• _TASK DESCRIPTION_
In the entries that follow, the lines from the line containing "Frame 155 of 462" up to and including the line containing "Frame 219 of 462" must be copied exactly, with pictures omitted.

*** AVAILABLE RECORDS ***

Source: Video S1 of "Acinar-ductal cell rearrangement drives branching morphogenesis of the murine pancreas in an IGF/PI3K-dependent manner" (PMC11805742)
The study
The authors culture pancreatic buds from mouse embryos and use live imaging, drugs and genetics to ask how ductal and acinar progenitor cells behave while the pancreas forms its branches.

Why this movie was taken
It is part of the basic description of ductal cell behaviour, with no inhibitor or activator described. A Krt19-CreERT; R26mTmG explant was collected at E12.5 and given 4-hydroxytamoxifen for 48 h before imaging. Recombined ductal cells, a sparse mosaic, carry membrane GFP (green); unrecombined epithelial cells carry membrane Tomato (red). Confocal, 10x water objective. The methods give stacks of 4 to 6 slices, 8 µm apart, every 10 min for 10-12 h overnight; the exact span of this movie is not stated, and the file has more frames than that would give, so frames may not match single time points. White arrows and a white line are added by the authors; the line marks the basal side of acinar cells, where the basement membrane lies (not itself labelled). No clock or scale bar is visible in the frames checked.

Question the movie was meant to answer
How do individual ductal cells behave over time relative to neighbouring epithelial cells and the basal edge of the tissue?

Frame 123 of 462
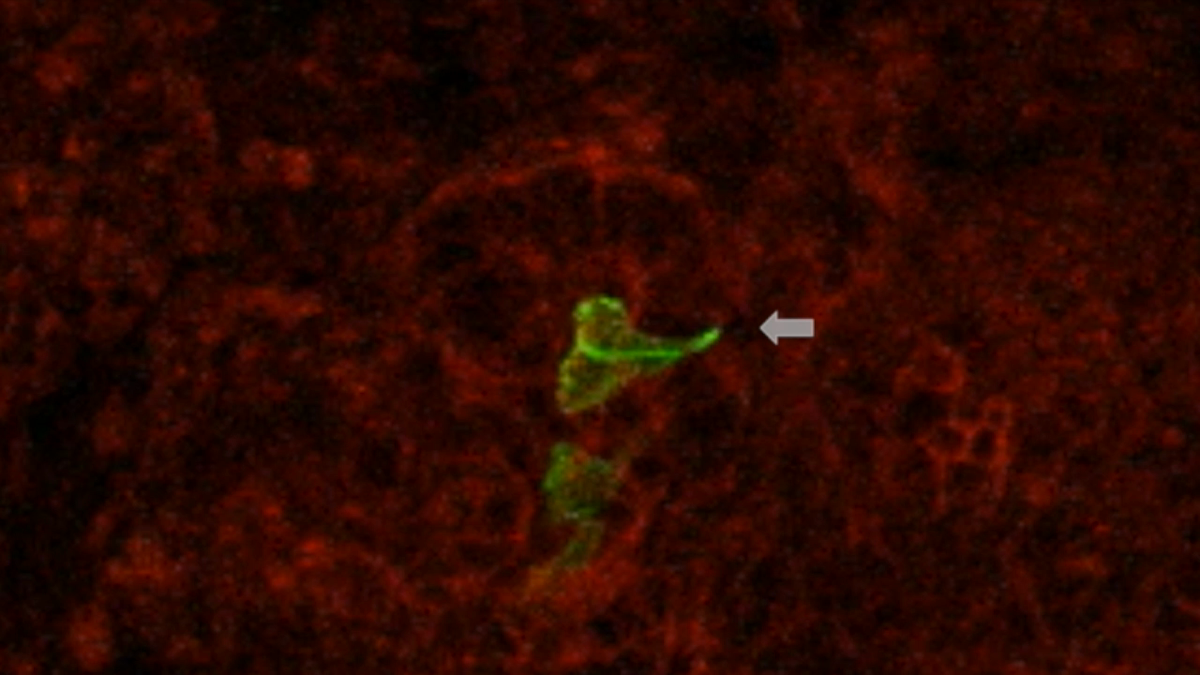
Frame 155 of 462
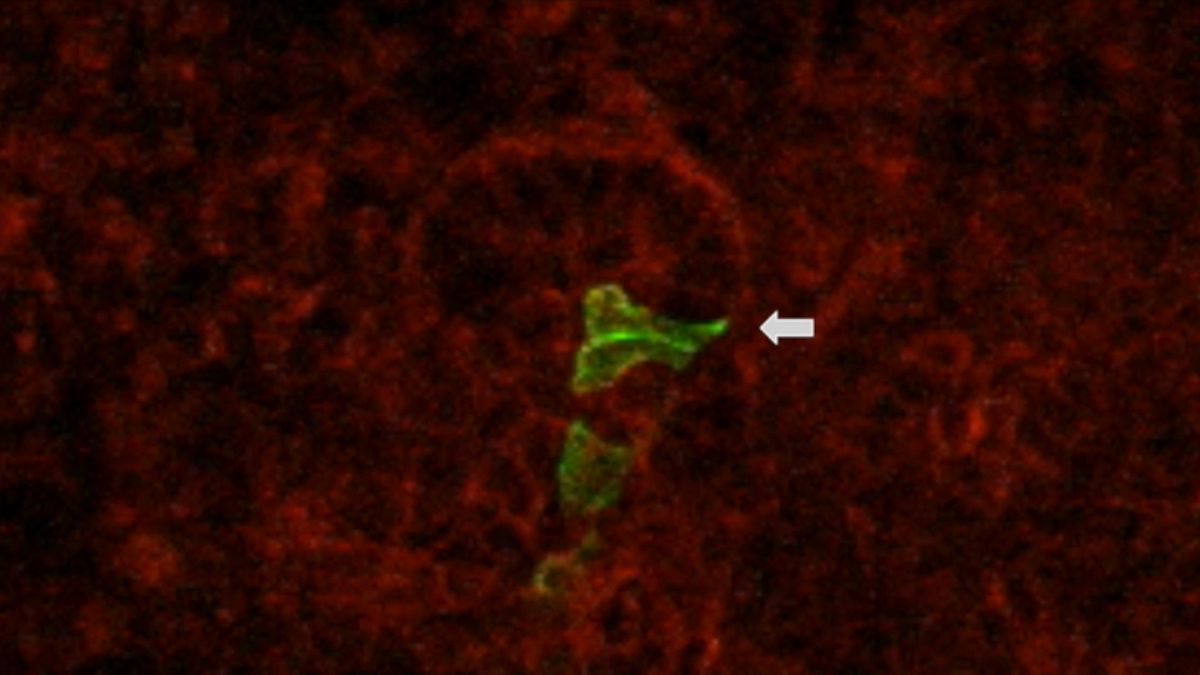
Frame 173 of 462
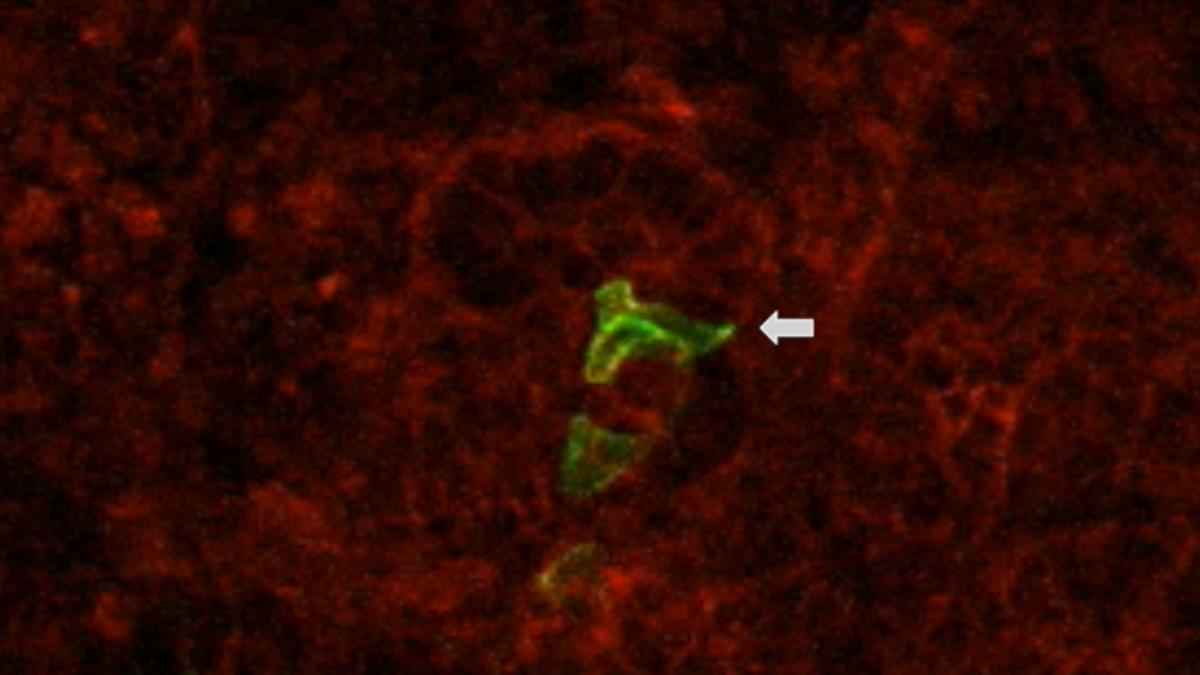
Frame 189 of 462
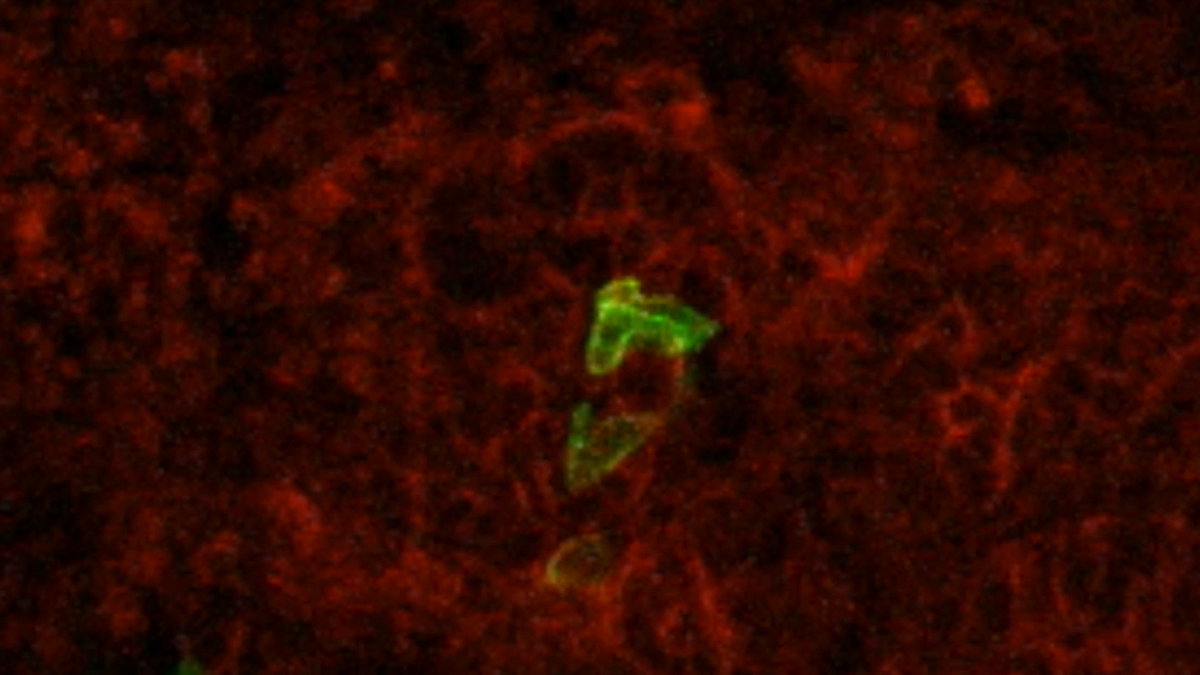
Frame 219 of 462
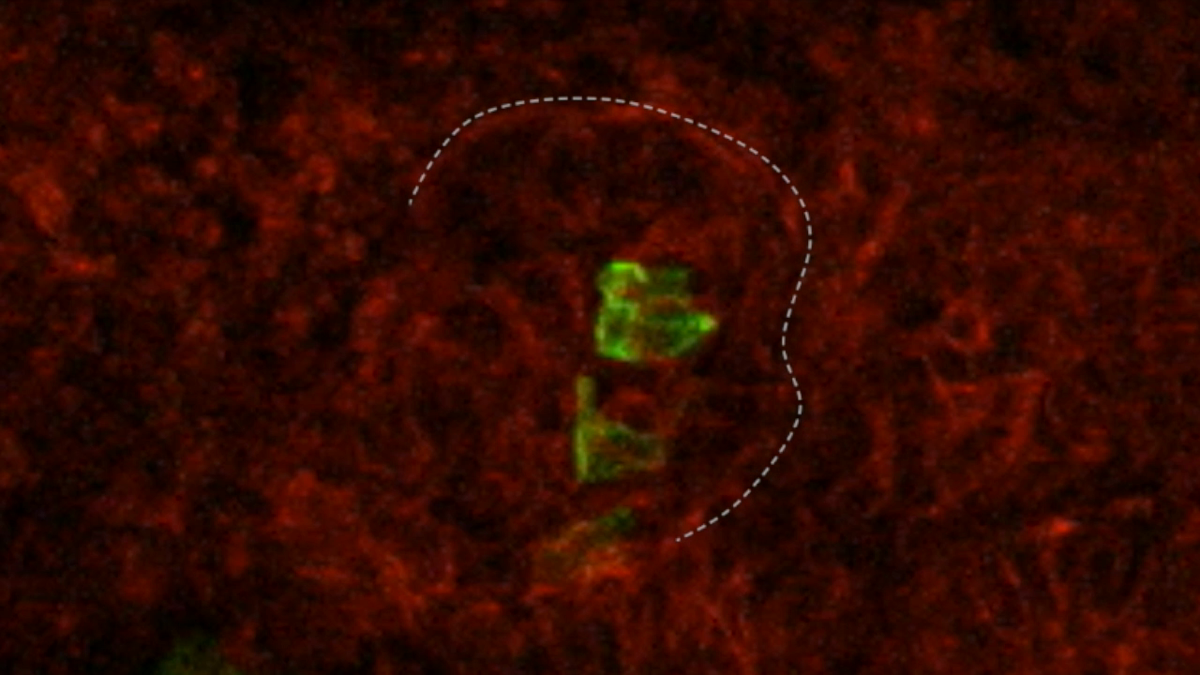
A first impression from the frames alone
Repeated ductal reaching toward the flank comes before a visible notch between acinar lobes. Seen: the pair's process lies just inside the flank (119-172) and withdraws (185-224). Later tips point to the same side (264-369, 396-422). By 435-462 a Tomato-positive arc outlines a lower lobe, its upper end close to the pair's final tip. Inference: a ductal cell inserting between acinar cells could split a rounded tip into two lobes, by separating acinar neighbours and bringing a less cohesive or more contractile cell to the basement membrane. Cleft formation would then be cell rearrangement from inside, not only matrix pushing inward. Caveats: the line was redrawn as a notch before the tissue changed. Relative to the trailing ductal cell, the notch lies nearer than the earlier held tip did, so it may not be the same piece of tissue. The ductal cells could also be following a cleft already opening.

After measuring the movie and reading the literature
Duct cell reaches outward before a lobe notches
In one lobe of a cultured embryonic mouse pancreas, one pair of duct cells repeatedly reaches toward the edge where a notch is later drawn; the source paper already reports this, and this movie alone does not show that the reach makes the notch.

The tests that would decide whether a duct cell splits a lobe cannot be run here: the basement membrane is unlabelled, most duct cells are unlabelled, and there is one lobe. What follows rests on 1 ductal pair and 1 notch, in 38 separate images.

The reaching is real. The pair lengthens from 67-103 px to 144-157 px at time points 11-15, stays out about 50 min, then shortens to 119-127 px. Later extensions at 27-29 and 33-35 are smaller. From point 9 on, its longest side faces the flank in 30 of 30 images, against 0 of 8 before. Most of its travel is shared with the red tissue, so these are shape changes and not drift.

The notch is less secure. A lower-lobe arc ranks at the 80th to 100th percentile of random windows in the last four images, but also at the 90th and 97th at points 22-23. The authors' line is concave at point 4 with the tip 80 px away, nearly smooth at 32-35, and sharply notched at 36, so its depth follows redrawing. Three measurements go against a direct pull: the drawn flank does not move in when the first process withdraws, the pair is shortest toward the flank in the period when the notch is drawn, and the final drawn notch lies about 7 µm from its nearest edge (scale by eye).

Other movies do not settle the order. Thin ductal processes recur in 1 of 5 (Video S7). In Video S3 a shallow notch is present in the first frames shown and deepens, with no ductal label.

The source paper already makes this its central claim. It describes contact, retraction and pulling, counts protruding cells, and says that the first protrusion in this movie fails and the second makes a cleft. Fig. 1A shows the second event. Its evidence for cause is fixed tissue with a duct cell under each cleft, plus ROCK inhibition and collagenase, which act on all tissues. Under LY294002 ductal pMyo falls while protrusions persist and clefts increase, which does not sit easily with pulling by contraction. The nearest other paper opened is on mammary bifurcation, where protrusions point to a nascent cleft.

Verdict: observation partly confirmed; cause cannot be told from this movie; nothing new beyond caveats. Whether duct cells start a cleft or deepen one already placed stays open; the paper also leaves cleft-site positioning unresolved.

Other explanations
1. Ductal cells follow a cleft already opening (about 25%). For: line concave at tp4 with the tip 80 px short; arc-like signal at tp22-23; in Video S3 a shallow notch is present in the first frames shown and deepens before a bright red cell stands out at its base. Against: the early red channel is too poor to show true concavity; the tp22-23 arc is brief; it still follows the first reach; ductal cells unlabelled in S3.
2. Outside constriction or acinar self-folding (about 15%). For: in S3 cleft actin looks continuous with mesenchyme (by eye); known for salivary gland (discussed in the source). ROCK inhibition and collagenase act on every tissue and do not choose. Against: a ductal cell beneath each cleft the paper examined.
3. Focus or drift revealing another plane or lobe (about 10%). For: about 200 px of shift, background red up from 43 to 64, new green cells entering. Against: the same ductal cells stay in order and most motion is shared with the red tissue.

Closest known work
Nearest: PMC11805742 (opened; the source): same movie, sequence and mechanism; nothing is left as new except caveats about the drawn line and the gap. PMC10112963 (opened, passages): mammary organoids, cells orient protrusions toward a nascent bifurcation cleft, with TGF-beta control; differs in organ and makes no claim of ductal pulling in the passages read. PMC3836695 (not opened, abstract start only): salivary cleft progression model. PMC5954160 (not opened, abstract start only): salivary clefts by growth-driven buckling, a rival mechanism. PMC6085117 (not opened, abstract start only): clonal tracing of pancreatic duct bifurcation.

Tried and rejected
First segmentation lost the pair after tp15; replaced by tracking. Nearest pair-to-line distances discarded because bright GFP pixels passed as line; only notch coordinates kept. Reading early concavity from red alone failed for contrast. My first reading that the lower arc was plainly present from tp22 was narrowed after a random-window control. Video S7 cannot serve as a clefting control: no acinar outline is resolved.

*** End of AVAILABLE RECORDS ***

• _EXERCISE ANSWER_
Frame 155 of 462
Frame 173 of 462
Frame 189 of 462
Frame 219 of 462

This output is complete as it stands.